Fans, foes weigh in on Blue Cross rules
Gilbert Chan
Sacramento Bee
In re-examining the agreement, Department of Managed Health Care officials spent five hours listening to a parade of speakers praise Blue Cross as a good corporate citizen or lambaste it as an industry powerhouse that puts profits before patient care during a Los Angeles hearing available to media statewide via a conference call.
Consumer activists and doctors accuse Blue Cross of reneging on promises made three years ago to win state approval of the $16.5 billion merger between its corporate parent -- WellPoint Health Networks Inc. -- and Indianapolis-based Anthem Inc.
The deal created the nation's largest health plan, with 34 million members and $60 billion in revenue. Blue Cross covers more than 8.3 million Californians.
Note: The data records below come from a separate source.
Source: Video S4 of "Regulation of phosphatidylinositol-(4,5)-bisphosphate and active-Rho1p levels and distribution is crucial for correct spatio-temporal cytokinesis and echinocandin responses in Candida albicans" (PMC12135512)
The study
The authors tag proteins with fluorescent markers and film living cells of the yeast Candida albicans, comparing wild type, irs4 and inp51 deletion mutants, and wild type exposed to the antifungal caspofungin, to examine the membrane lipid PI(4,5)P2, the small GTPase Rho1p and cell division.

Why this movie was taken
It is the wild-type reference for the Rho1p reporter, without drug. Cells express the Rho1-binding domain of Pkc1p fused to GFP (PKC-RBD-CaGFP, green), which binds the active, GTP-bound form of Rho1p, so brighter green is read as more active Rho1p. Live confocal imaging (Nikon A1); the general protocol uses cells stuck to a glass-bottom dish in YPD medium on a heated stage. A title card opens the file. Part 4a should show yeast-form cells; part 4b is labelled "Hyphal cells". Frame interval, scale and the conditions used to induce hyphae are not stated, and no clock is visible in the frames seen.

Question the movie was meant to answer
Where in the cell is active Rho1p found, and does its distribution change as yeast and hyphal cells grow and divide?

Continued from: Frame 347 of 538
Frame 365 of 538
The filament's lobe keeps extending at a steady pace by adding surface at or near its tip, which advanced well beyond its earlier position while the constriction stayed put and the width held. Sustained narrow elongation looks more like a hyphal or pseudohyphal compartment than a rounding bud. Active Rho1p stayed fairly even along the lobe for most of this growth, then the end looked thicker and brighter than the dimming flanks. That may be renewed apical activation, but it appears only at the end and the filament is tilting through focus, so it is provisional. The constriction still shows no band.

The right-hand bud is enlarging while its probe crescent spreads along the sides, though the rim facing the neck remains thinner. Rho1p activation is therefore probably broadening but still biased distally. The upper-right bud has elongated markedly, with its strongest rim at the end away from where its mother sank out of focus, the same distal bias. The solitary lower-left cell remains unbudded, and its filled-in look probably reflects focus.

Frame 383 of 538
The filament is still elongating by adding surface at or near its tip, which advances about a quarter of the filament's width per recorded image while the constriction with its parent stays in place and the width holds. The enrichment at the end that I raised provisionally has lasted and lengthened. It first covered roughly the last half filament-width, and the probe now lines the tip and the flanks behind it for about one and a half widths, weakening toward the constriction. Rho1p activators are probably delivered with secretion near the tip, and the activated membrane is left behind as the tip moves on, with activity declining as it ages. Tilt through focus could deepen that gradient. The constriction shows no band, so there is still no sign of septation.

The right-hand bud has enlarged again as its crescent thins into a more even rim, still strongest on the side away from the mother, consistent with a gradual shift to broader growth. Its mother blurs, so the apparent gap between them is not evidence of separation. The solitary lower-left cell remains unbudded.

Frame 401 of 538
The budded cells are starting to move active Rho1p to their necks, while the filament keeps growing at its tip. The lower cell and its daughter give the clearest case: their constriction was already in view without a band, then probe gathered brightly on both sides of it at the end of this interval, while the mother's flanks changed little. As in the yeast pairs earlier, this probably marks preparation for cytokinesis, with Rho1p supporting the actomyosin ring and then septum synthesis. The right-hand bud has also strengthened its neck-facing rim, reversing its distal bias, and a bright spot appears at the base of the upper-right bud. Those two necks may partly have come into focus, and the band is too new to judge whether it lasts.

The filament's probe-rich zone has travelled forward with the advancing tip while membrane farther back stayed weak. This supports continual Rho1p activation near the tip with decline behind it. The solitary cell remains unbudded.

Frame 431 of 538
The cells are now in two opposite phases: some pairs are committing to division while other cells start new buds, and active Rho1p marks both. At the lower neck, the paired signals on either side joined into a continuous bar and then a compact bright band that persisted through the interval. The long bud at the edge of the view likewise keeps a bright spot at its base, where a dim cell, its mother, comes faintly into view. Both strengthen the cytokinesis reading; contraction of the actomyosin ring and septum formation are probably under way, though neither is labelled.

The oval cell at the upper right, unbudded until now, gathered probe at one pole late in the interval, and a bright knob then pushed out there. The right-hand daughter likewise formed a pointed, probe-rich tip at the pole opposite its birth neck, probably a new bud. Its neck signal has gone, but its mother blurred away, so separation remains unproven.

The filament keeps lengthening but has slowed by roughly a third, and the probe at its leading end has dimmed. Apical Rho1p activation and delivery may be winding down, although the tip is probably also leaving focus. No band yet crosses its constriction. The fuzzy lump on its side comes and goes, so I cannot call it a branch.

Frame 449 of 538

"We're approaching the end of some of those merger commitments. The concerns expressed by the physician and hospital communities and our own concerns ... all have raised red flags that we must pay attention to," Cindy Ehnes, director of the Department of Managed Health Care, said in a telephone interview before the hearing.
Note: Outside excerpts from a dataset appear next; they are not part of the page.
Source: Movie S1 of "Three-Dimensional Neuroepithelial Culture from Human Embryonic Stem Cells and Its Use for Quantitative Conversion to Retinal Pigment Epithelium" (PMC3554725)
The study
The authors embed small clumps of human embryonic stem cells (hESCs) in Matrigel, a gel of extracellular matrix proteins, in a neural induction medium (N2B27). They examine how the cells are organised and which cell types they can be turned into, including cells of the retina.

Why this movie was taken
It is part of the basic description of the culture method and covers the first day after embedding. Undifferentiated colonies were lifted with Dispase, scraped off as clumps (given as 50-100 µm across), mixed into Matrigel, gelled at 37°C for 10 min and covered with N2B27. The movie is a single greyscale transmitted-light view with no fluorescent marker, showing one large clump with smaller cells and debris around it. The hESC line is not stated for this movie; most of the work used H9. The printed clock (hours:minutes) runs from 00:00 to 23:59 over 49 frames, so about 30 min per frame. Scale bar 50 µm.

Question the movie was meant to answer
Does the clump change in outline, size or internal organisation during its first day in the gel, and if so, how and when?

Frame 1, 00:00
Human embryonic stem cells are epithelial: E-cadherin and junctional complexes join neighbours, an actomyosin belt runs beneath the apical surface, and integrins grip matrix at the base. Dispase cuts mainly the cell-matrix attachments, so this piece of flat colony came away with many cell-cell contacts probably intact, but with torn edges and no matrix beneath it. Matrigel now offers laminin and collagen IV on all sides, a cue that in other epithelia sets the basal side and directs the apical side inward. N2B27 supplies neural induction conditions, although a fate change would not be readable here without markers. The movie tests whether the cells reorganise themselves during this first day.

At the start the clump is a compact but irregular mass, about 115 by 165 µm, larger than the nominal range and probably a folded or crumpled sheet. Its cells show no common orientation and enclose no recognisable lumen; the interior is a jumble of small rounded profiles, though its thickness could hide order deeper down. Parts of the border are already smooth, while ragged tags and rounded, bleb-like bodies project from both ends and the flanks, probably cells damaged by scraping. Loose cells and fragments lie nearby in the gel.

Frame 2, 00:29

Ehnes declined to speculate whether the state would push to extend a pact with Blue Cross that expires in November.
Since the merger, the state has received hundreds of complaints about Blue Cross business practices -- from claims handling to premium increases.
In March, the state fined Blue Cross $1 million for improperly dropping customers to avoid paying health claims.
Last month, the state Department of Insurance cited WellPoint's Blue Cross Life & Health unit for wrongfully revoking some policies for those with individual health plans. Regulators also are reviewing a $950 million revenue payment -- or dividend -- that Blue Cross sent to its corporate parent earlier this year.